Diese neue indische Patentrecht stellt somit eine Modelllösung für viele Staaten dar, die Patente gewähren, aber den generischen Wettbewerb fördern wollen. Das aus dem Jahre 1970 stammende indische Patentrecht sah keine pharmazeutischen Patente vor und so war es indischen Unternehmen möglich, Original-Medikamente als Generika herzustellen. Dies ist besonders wichtig für die Versorgung mit unentbehrlichen Medikamenten in ärmeren Ländern. Dieses Patentrecht wurde allerdings am 23. März 2005 dahingehend geändert, dass nun Produktpatente auf Medikamente erteilt werden können.
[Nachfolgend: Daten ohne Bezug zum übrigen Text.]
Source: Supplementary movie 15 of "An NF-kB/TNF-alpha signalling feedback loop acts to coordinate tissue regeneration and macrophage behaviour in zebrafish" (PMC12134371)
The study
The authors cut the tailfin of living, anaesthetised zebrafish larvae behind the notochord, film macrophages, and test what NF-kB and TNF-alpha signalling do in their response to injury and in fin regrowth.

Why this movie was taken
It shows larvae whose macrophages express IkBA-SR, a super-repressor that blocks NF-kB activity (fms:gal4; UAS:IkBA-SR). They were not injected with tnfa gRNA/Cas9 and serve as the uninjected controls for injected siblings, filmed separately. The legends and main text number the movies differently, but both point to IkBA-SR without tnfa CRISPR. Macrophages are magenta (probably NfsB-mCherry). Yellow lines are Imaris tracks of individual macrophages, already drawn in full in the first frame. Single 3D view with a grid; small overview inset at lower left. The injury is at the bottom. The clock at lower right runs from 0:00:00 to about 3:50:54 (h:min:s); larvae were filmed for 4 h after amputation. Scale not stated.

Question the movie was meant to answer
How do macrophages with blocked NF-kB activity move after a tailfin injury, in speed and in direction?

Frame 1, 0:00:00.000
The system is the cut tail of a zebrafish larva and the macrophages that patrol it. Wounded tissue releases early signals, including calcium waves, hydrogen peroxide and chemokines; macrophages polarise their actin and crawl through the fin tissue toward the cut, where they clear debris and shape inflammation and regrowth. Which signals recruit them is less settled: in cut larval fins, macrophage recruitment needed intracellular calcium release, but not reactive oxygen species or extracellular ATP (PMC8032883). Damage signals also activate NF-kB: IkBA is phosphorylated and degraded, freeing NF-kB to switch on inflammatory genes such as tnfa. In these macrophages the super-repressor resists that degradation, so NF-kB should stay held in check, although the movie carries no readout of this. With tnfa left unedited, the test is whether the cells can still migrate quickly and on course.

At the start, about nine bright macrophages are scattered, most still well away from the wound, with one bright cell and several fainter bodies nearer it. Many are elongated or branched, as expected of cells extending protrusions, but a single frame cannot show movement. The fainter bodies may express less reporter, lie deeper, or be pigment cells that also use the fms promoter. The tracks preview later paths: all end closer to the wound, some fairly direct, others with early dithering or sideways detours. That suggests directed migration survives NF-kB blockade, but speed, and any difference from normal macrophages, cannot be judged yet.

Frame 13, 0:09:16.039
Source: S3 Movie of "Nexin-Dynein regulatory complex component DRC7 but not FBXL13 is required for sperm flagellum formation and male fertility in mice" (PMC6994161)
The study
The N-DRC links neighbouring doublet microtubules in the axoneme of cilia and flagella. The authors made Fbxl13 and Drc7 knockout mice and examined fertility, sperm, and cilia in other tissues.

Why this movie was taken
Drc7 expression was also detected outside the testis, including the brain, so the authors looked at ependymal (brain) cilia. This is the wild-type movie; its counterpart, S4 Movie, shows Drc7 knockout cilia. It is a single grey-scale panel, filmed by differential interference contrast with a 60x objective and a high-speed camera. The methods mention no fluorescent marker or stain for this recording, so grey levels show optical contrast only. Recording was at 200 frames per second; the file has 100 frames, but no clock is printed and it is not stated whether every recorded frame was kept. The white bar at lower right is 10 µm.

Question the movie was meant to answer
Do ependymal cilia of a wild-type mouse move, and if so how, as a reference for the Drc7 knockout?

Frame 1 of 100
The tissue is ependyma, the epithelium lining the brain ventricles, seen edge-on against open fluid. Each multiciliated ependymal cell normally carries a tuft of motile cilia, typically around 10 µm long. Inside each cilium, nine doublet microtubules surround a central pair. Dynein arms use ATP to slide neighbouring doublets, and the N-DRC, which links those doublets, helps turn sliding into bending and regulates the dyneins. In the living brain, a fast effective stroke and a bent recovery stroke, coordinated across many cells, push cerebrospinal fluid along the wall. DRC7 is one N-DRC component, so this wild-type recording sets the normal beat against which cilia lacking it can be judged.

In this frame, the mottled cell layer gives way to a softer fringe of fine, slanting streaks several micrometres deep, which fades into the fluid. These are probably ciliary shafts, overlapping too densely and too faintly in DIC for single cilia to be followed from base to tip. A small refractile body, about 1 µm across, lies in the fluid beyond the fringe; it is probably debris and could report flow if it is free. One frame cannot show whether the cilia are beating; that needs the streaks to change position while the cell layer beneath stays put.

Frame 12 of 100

Indien musste diese Änderungen zum 1. Januar 2005 vornehmen, um seinen Verpflichtungen gegenüber der Welthandelsorganisation (WTO) nachzukommen.

Kernpunkte: 
Die Patentierbarkeit wurde eingeschränkt, um so genanntes "ever-greening" und die Gewährung von unhaltbaren und fragwürdigen Patenten zu verhindern. So können nun Patente auf neue Anwendungsmöglichkeiten von bereits bekannten Medikamenten verweigert werden.
Die so genannte "pre-grant Opposition": Öffentlichen Akteuren ist es möglich, die Gewährung eines Patentes durch das indische Patentamt anzufechten, sobald der entsprechende Antrag gestellt wurde.
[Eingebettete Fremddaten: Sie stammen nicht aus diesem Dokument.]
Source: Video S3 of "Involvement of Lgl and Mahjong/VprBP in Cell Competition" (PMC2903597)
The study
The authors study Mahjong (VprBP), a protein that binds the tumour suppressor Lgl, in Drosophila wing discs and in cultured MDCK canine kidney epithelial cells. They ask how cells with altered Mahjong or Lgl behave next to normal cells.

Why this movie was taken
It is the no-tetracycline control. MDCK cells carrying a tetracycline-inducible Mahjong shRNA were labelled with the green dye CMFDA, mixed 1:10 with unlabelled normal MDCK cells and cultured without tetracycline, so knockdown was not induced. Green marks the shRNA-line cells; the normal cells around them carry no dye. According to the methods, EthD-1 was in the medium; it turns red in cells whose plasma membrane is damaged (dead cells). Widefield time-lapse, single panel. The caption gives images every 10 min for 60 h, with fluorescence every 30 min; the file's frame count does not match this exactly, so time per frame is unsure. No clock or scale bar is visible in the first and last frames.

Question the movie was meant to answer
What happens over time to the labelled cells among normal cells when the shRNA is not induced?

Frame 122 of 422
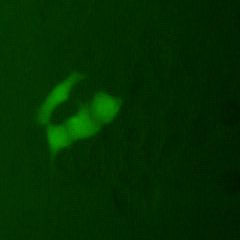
This is a mixed epithelial sheet in which MDCK cells carrying an uninduced Mahjong shRNA are embedded among normal MDCK neighbours. MDCK cells normally form a cohesive monolayer, joined by E-cadherin adherens junctions and tight junctions, and they keep shifting and dividing while they hold contact. Lgl, which Mahjong binds, helps set apical-basal polarity in epithelia. The experiment asks whether altering this pair changes how a cell fares beside normal cells; without tetracycline, Mahjong should stay near normal, so this movie tests whether carrying the construct, the dye or mixed culture alone harms the cells.

The shRNA-line cells have already proliferated: three labelled cells at the start became four when one rounded, brightened and divided near frame 27. Its daughters are now the crescent, stretched as if around a neighbour, and the end cell of a contiguous chain of three, which extends a thin process, probably a protrusion or retraction tail. These two are sisters; how the other two are related is unknown. All four keep CMFDA, which esterases trap inside cells, and their spread shapes suggest they are alive. No EthD-1 signal appears, but this is weak evidence: the study's two knockdown movies show none even over labelled cells that round up and are shed, and those cells also keep CMFDA. The unlabelled space between crescent and chain is probably occupied by normal cells.

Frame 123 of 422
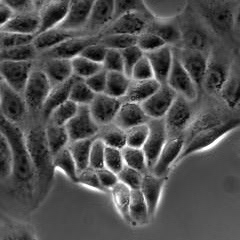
The cells have not visibly changed. Fluorescence has given way to phase contrast, so the missing CMFDA signal is not dye loss or death, and this frame cannot report EthD-1. The normal cells, hidden before, now appear as a crowded epithelial island of small, tightly apposed polygonal cells bordered by flatter, more spread ones.

All four shRNA-line cells can be matched to intact cells within this island. They lie flat with dark cell bodies and continuous borders, and none is rounded or lifted out, which supports the view that they are alive and integrated. At least one unlabelled cell fills the space inside the crescent, confirming that the stretched shRNA-line cell curves around a normal neighbour.

The sheet is not fully confluent: normal cells border a cell-free gap, where some spread thinly while others hold smooth, concave margins, probably under actomyosin tension. The labelled cells sit behind this edge, so they are contacted mostly by other cells.

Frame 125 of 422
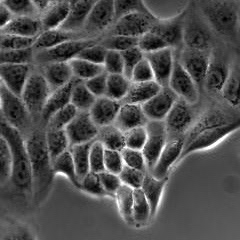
The epithelial island holds together while its free edge relaxes and creeps a little into the cell-free gap. Marginal cells along the concave edge lose much of their bright phase halo and the border advances by a small fraction of a cell diameter beyond the movement of the field, which suggests that the thick, steep border is thinning as they spread. At the protruding tip, one bright, granular cell darkens to match its neighbour and the tip becomes blunter. An edge cell divided here shortly before, near frame 111, so this is probably a daughter respreading onto the substrate. Actin-driven protrusion against the contractile edge would explain this, though no lamellipodium is resolved, and a slight focus change could account for some of the halo loss.

Behind the edge, cells keep the same neighbours and unbroken borders, as expected if their junctions remain intact. Far from it, one elongated cell among the flatter neighbours is shortening and darkening with bright flanks, perhaps starting to round for mitosis. None of the cells matched earlier to the shRNA line divides, rounds or is expelled. This short interval shows no sign of their elimination, but without fluorescence it cannot confirm CMFDA retention.

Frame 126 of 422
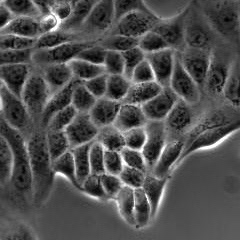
A cell among the flatter, elongated neighbours beyond the compact island probably divides. It had been shortening and darkening over the preceding frames with bright flanks, and now two rounded bodies sit close together in its place, one strongly refractile as it thickens. MDCK cells round for mitosis through actomyosin contraction and hydrostatic pressure, which lets them make room among confining neighbours (PMC4696517), and the paired shape suggests late division. However, no chromosomes or cleavage furrow are resolved, and rounding before death or extrusion remains possible. The site lies outside the island that holds the matched shRNA-line cells and carried no CMFDA in the last fluorescence image, so this is probably a normal cell.

Within the island, cells keep their neighbours and intact borders, and none is expelled. The two tip cells stay joined and advance little. Part of the concave edge has regained a bright halo, yet the border has not moved back, so the small advance into the gap stands. Halo brightness alone is a poor measure of spreading here.

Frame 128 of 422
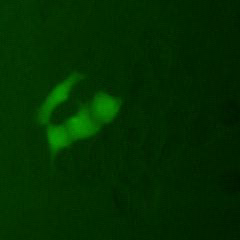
Among the flatter neighbours, the rounded pair has probably completed division. In the last phase view its refractile member darkened and flattened, leaving two compact cells side by side, as daughters do when they lower cortical tension and readhere. That recovery weakens the case for death. A cleavage furrow was never resolved.

The shRNA-line cells keep their places in the epithelium. Matched to phase contrast just before this frame, all four sites hold flat cells with continuous borders, and none has rounded or been extruded, as expected if Mahjong stays near normal without tetracycline. The fluorescence view itself adds nothing new: it is the same image shown at frame 122, so it cannot test CMFDA retention since then. Because that image predates the division, it does show that the dividing cell's site carried no CMFDA beforehand, which supports a normal lineage. Matched to the phase-contrast borders, the unlabelled space between crescent and chain appears to hold two normal cells, not just the one I could confirm earlier.

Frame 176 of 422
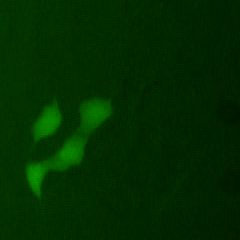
The shRNA-line cells have travelled through the sheet without being eliminated. The process-bearing end cell has moved more than one cell width toward the cell-free gap, the former crescent cell rather less in the same general direction, and the chain's opposite end only about a third of a cell width, so the chain stretches, with tapered cell bodies that still meet at narrow contacts. This looks like collective movement within the epithelium, perhaps combining crawling with traction from neighbours through E-cadherin junctions. The process-bearing cell advanced roughly along its thin process, favouring protrusion over the retraction tail I also offered, and now leads the group near the concave free edge.

The crescent cell has shortened into a lozenge, probably because its neighbours rearranged. Matched to phase contrast, the labelled cells are flat and intact, with unlabelled cells still between the lozenge and chain. None divided to leave extra labelled cells. Each cell holds about as much CMFDA as before, so neither dye loss nor bleaching is evident. Carrying the uninduced construct therefore still causes no visible disadvantage.

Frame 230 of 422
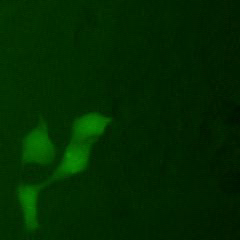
The shRNA-line cells remain spread and motile in a sheet that is still rearranging. All four retain CMFDA, and they advance unequally toward the cell-free gap, so this is cell movement rather than drift of the whole field. The leading cell and the lozenge-shaped cell each move most of a cell width, the two others well under half. The leading cell elongates beside the concave margin, while its link to the middle cell thins to a strand, probably a drawn-out process still carrying adhesion. At the chain's other end the narrow contact has become broad, which argues against simple stretching of the whole chain. The lozenge-shaped cell broadens and trails a thin process, as if crawling with its neighbours.

Meanwhile unlabelled normal cells appear to be dividing repeatedly: in the crowded island, one refractile rounded cell after another gives way to two compact, apposed cells, and a nearby elongated cell becomes two rounded bodies. The earlier pairs darken and flatten back into the sheet, which favours division over death, though no chromosomes are resolved. The labelled cells still number four, so they survive but do not multiply in this interval.

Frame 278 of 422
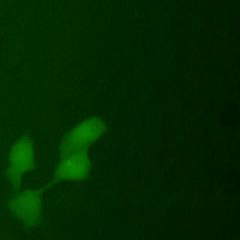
The shRNA-line cells keep rearranging among normal cells, with no sign of elimination. All four retain CMFDA and stay flat, and none has rounded up or left the sheet. The leading cell has stopped advancing and broadened from a narrow column into a wide, flat shape, probably because it has spread into space yielded by its neighbours. The lozenge-shaped cell has narrowed and moved closer to it, now extending a process that nearly touches it, which fits continued crawling.

The leading and middle cells remain joined by a thin strand. Matched to phase contrast, it runs along the border between two unlabelled cells, so normal cells seem to be inserting between former neighbours. Whether it still carries adhesion or is just a remnant process cannot be resolved. The broad contact at the chain's other end persists, and none of the four has divided.

Normal cells add to the crowding. One pressed against the middle labelled cell rounds, blebs and is replaced by small compact cells by about frame 252, probably daughters. At the sheet's far edge another rounds and becomes two refractile, irregular bodies, more likely blebbing late in division than dying, though this is not settled here.

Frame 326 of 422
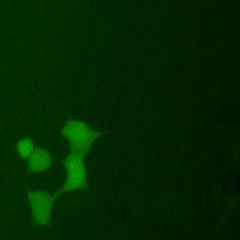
One shRNA-line cell has probably divided, so these cells can proliferate beside normal neighbours during this part of the movie too. Where the single lozenge-shaped cell lay, two apposed CMFDA-bearing cells now sit, bringing the labelled count to five. The cell contracted near frame 311 and by frame 315 was two small, round, bright bodies, as expected when rounding concentrates dye in thicker bodies. One of them blebbed for a few frames, as cells often do late in cytokinesis, then smoothed. One has since broadened and dimmed, probably by spreading back onto the substrate. The other stays compact with a bright phase halo, so it is probably respreading later. Together they hold about as much CMFDA as the parent did, as expected if division shared out its cytoplasm; this and the return to smooth outlines argue against fragmentation after death, though no furrow was seen.

The strand between the leading and middle cells has shortened and thickened as these cells drew closer, so normal cells have not severed this link, and it may still carry adhesion. Nearby, an unlabelled rounded cell turns irregular and bubbly, which could be mitotic blebbing or early apoptosis.

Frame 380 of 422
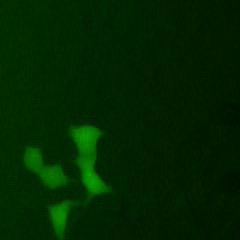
Both products of the probable division have settled into the epithelium as spread cells, which strengthens the case that the shRNA-line cell completed division and left viable daughters. The smaller, rounder one has broadened and dimmed to match its sister while its total CMFDA stays the same, as expected when dye in a thick body spreads out. Both now line up with flat, dark polygonal cells whose borders are continuous with their unlabelled neighbours, so they have probably re-formed lateral contacts. They still touch each other.

The five labelled cells retain CMFDA and have moved by unequal amounts through the sheet: the leading cell, the middle cell and one daughter by over half a cell width, the other two much less. The leading cell has tapered into a wedge, and its link to the middle cell has thinned to a faint but still continuous thread, so the earlier shortening was temporary. Traction and intercalating normal cells could be drawing it out. The broad contact elsewhere in the chain persists, narrowed as both cells elongate.

Normal cells meanwhile close most of the remaining cell-free gap, and one at its margin divides beside the leading cell. Uninduced cells therefore continue to survive, with no extrusion of a followed cell seen.

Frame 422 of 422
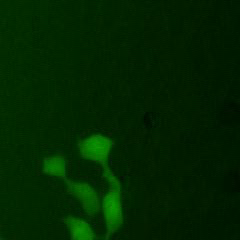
The followed shRNA-line cells reach the end of the movie spread and still moving among normal neighbours. All five retain CMFDA, though the leading cell is now partly out of view. The broad contact between the chain's middle and far-end cells has stretched into a thin, kinked process: the far-end cell rounds into a broad polygon while the middle cell moves on. In phase contrast this process runs between unlabelled cells, so intercalation and unequal crawling are probably drawing former neighbours apart. The two probable daughters are separating the same way, linked only by a tapered tip.

The sheet now fills the view, with no cell-free gap visible. Two unlabelled cells become bright, compact bodies, suggesting apoptosis: a small dark one against the middle labelled cell, abruptly at about frame 393 and for good, and a coarsely granular one at frame 418. Another rounds and gives two apposed bodies, probably by division. As the gap closes, a small, very bright CMFDA-bearing refractile body also appears at the margin of the view around frames 398 to 404 and is gone by 410. It could be a rounded or shed shRNA-line cell, or a fragment, from outside the field. None of the five followed cells is lost, but loss of labelled cells elsewhere cannot be excluded.

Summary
MDCK cells formed a cohesive epithelium that kept crawling, dividing and exchanging neighbours while its borders stayed continuous. If the phase images are 10 min apart and the fluorescence images are inserted between them, the file covers about 58 h and frames 122–422 about 42 h; each fluorescence image is shown twice, so new ones come only every 12 frames. Three uninduced shRNA-line cells at the start became four when one divided near frame 27; its daughters became the crescent and the leading end of a chain of three (frame 122). By frames 176–230 the cells moved unequally toward a cell-free gap, and the chain stretched as normal cells came between its members. The crescent shortened and probably divided near frame 315; the two products together kept the parent's CMFDA and had spread by frame 380. The gap shrank throughout and was gone from view at the end. All five followed cells kept CMFDA at frame 422. Actin-driven crawling and cadherin-transmitted traction probably drove the rearrangement, but neither was imaged.

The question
Without induction, the labelled cells survive among normal cells. They stay spread within the sheet, move, change neighbours and divide: three cells became four by frame 37 and five by frame 314, all still present at 422, one partly out of view. None of the followed cells was extruded. In the two knockdown movies, by contrast, labelled cells round into lasting, refractile, very bright bodies. This argues that the construct, dye or mixing alone does not eliminate the cells. Survival is judged from shape, movement and division: no EthD-1 signal appears here, but none appears over the shed cells of the knockdown movies either, and those keep CMFDA. The answer is partial for the population: one small group in one field, and a compact CMFDA-bright body of unknown origin passed at the margin around frames 398–404. Mahjong level was not measured.

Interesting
1. Former neighbours remain linked by thin processes while normal cells come between them (frames 278, 326, 380, 422). These could be drawn-out adhesions, retraction fibres or basal protrusions. The processes are clear; their nature is not. Confocal imaging of E-cadherin and membrane, with laser cutting to test tension, would distinguish these.

2. The labelled group first advances toward the gap, then between frames 326 and 422 all five shift sideways. Their part of the sheet turns with them, while the other quadrants move much less, so this is regional flow rather than stage drift; the epithelium may have redirected its flow as the gap closed. I am moderately sure. Velocity mapping of all cells, with and without a gap, would test this.

3. Both labelled divisions fall in one lineage: a cell divided near frame 27, and one of its daughters again near frame 315, roughly 40 h later on the same timing. The two other founders never divided, although many normal cells did. Crowding, dye toxicity, leaky knockdown or chance could explain this; confidence is low. Tracking many dyed parental, dyed uninduced and undyed cells with a nuclear marker, alongside Mahjong immunoblots, would separate these.

Auch der Export von Medikamenten, die unter einer Zwangslizenz produziert wurden, ist nach Benachrichtigung durch den importierenden Staat möglich. Das indische Recht sieht nun nicht mehr vor, dass der importierende Staat eine entsprechende Zwangslizenz verhängen muss. Dies ist vor allem dann wichtig, wenn kein Patent auf das entsprechende Produkt in diesem Staat existiert oder wenn es sich bei dem importierenden Staat um ein am wenigsten entwickeltes Land handelt, das keine Patente gewähren muss.